Task details> Below are the entries to work from; restate word for word the portion that opens with the line containing "It is part of" and closes with the line containing "Frame 140, 78.000 min", keeping both.

>>>

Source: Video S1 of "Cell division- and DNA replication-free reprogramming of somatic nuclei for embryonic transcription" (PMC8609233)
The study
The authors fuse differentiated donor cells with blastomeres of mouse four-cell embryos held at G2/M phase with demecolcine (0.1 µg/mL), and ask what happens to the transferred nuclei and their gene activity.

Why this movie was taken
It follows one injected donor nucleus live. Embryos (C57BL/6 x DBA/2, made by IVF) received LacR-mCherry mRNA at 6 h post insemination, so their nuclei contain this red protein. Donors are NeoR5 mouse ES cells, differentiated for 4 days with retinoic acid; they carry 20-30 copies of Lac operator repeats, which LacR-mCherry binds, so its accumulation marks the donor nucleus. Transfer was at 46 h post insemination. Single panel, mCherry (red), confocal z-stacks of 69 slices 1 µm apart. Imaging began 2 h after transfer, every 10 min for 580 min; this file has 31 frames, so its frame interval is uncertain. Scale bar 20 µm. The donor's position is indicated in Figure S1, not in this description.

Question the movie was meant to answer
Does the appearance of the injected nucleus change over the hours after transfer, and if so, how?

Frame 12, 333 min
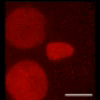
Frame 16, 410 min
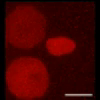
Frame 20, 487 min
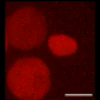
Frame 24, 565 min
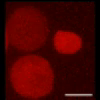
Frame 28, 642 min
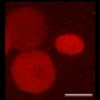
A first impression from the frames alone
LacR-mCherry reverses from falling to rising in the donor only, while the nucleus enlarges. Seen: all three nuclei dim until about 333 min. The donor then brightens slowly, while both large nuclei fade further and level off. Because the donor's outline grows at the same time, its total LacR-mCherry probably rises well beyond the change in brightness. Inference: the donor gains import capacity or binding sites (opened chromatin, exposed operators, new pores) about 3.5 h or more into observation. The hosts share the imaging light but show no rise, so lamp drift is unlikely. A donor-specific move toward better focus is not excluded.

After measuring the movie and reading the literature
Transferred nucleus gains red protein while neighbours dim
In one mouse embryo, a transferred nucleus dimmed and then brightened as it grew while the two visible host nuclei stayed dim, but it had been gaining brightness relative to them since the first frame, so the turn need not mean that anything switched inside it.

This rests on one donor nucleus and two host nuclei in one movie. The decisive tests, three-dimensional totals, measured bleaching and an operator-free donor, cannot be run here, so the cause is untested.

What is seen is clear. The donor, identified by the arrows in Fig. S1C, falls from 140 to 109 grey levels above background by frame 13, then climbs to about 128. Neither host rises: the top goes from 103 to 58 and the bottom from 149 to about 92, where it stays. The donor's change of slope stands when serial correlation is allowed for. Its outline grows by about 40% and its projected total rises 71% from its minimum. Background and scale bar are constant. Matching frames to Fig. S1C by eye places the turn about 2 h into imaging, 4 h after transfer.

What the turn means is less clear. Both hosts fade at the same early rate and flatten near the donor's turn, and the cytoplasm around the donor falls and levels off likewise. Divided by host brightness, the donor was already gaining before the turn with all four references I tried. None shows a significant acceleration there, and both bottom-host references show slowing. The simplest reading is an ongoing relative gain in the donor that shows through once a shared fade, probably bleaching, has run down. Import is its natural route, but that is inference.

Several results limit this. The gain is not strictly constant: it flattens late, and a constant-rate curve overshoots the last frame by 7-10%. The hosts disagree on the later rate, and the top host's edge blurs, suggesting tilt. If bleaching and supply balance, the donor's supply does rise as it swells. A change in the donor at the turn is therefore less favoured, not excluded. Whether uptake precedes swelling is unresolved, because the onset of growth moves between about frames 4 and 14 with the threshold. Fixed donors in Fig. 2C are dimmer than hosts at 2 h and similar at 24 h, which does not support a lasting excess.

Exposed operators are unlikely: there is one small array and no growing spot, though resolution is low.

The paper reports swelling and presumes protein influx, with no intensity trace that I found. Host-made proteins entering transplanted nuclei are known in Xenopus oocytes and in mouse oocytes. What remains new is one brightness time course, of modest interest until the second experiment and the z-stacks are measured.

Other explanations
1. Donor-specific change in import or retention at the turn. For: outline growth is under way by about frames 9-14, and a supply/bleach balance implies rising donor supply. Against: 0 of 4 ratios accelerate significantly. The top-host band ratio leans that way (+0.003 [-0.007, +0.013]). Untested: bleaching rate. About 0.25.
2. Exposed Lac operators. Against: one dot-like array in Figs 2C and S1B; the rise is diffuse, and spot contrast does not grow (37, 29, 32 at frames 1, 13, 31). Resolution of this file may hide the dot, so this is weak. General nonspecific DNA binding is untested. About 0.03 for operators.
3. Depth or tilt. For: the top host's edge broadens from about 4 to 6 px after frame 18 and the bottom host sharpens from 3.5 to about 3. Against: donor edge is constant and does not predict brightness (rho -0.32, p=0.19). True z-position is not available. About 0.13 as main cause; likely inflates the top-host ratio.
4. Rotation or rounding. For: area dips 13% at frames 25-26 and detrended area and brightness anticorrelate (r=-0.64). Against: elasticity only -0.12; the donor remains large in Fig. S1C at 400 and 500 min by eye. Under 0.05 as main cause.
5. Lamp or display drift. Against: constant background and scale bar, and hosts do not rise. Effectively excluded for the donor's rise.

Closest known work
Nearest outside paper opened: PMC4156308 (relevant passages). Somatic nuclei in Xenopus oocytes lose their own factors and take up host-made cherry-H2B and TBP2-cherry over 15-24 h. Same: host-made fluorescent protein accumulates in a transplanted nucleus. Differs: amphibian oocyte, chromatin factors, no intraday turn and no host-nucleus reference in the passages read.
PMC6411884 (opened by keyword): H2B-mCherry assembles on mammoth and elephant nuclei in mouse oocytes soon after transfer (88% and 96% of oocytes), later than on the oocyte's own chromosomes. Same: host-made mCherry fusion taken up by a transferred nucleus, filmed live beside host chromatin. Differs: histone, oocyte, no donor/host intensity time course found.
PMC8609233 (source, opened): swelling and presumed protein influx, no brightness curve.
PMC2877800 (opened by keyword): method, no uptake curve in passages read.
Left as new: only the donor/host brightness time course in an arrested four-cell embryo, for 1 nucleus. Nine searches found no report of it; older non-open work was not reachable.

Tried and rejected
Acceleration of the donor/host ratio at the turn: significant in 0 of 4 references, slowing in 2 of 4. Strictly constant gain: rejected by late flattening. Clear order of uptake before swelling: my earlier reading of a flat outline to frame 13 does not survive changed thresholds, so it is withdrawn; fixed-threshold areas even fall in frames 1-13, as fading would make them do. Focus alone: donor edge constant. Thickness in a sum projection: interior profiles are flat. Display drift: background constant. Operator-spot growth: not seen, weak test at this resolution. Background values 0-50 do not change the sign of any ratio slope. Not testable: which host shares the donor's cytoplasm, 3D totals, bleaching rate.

<<<
>>>

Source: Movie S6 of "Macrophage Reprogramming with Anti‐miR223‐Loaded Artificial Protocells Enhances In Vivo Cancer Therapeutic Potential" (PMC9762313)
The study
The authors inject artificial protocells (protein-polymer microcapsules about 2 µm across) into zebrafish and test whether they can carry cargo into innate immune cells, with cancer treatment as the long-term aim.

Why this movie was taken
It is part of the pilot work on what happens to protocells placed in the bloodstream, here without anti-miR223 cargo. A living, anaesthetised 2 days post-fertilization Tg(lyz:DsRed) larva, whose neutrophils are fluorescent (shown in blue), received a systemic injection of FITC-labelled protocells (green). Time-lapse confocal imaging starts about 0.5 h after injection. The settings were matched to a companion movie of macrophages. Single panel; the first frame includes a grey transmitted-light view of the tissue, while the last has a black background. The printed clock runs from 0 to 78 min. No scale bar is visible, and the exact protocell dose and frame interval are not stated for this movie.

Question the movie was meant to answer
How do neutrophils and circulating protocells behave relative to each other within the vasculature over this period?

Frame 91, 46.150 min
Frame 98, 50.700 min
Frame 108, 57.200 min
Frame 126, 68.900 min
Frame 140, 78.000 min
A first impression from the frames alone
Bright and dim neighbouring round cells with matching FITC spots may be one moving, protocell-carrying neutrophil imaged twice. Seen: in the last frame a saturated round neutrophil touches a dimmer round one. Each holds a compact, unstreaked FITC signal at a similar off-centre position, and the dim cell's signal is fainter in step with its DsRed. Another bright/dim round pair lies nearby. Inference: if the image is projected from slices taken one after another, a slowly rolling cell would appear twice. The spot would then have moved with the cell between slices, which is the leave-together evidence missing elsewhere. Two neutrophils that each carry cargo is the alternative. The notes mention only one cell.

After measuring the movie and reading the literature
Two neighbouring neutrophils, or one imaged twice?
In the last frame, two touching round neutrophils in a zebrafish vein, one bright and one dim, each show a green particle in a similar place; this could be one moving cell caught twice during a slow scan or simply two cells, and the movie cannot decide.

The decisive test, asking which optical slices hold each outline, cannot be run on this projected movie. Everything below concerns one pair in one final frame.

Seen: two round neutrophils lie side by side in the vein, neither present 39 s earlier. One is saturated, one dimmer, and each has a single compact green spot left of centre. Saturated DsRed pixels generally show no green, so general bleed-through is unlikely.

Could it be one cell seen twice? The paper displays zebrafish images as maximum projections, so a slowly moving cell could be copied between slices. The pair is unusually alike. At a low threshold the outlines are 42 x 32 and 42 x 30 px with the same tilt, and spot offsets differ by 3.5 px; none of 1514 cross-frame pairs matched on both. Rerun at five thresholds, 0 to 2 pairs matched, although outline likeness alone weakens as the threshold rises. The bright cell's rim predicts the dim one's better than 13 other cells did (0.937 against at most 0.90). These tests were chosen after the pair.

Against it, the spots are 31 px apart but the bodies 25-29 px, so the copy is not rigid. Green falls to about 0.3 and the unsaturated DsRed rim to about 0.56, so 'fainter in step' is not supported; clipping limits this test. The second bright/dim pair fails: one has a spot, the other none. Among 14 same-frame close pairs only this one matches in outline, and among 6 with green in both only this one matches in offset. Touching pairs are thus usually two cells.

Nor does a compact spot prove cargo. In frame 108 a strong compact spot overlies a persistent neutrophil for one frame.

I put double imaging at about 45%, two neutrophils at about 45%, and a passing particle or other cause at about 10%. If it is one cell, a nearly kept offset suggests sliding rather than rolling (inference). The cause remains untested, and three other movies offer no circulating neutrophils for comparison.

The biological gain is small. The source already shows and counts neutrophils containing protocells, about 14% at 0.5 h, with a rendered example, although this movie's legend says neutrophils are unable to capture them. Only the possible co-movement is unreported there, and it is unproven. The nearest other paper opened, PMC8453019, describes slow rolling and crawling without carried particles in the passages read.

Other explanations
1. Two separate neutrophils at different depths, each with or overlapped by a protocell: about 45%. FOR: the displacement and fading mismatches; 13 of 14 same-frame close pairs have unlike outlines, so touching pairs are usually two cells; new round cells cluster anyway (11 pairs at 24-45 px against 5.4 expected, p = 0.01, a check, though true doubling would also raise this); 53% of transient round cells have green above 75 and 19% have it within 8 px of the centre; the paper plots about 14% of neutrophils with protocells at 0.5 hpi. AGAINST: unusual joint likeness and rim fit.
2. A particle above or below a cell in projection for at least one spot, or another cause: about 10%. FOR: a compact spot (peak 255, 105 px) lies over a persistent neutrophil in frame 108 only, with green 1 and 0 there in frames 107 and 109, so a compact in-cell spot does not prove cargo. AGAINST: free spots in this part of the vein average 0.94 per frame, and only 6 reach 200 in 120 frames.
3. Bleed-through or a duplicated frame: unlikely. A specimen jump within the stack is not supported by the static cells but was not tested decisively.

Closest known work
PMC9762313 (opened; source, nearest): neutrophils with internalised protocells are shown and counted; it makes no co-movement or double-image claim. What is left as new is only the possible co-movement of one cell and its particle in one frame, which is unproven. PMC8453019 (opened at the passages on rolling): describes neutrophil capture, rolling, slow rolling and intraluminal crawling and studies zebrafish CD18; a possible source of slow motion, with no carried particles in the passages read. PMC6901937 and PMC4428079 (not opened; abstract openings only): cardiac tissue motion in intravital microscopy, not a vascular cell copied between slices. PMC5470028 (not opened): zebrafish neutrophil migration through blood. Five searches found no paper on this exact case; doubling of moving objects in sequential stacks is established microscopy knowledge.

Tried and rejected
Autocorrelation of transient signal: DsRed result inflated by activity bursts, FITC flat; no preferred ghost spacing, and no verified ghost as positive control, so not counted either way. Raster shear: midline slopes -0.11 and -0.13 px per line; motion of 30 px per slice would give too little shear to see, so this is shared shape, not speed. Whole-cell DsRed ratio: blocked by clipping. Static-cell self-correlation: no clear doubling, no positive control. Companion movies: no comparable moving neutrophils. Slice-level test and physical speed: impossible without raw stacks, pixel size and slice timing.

<<<

Answer>
It is part of the pilot work on what happens to protocells placed in the bloodstream, here without anti-miR223 cargo. A living, anaesthetised 2 days post-fertilization Tg(lyz:DsRed) larva, whose neutrophils are fluorescent (shown in blue), received a systemic injection of FITC-labelled protocells (green). Time-lapse confocal imaging starts about 0.5 h after injection. The settings were matched to a companion movie of macrophages. Single panel; the first frame includes a grey transmitted-light view of the tissue, while the last has a black background. The printed clock runs from 0 to 78 min. No scale bar is visible, and the exact protocell dose and frame interval are not stated for this movie.

Question the movie was meant to answer
How do neutrophils and circulating protocells behave relative to each other within the vasculature over this period?

Frame 91, 46.150 min
Frame 98, 50.700 min
Frame 108, 57.200 min
Frame 126, 68.900 min
Frame 140, 78.000 min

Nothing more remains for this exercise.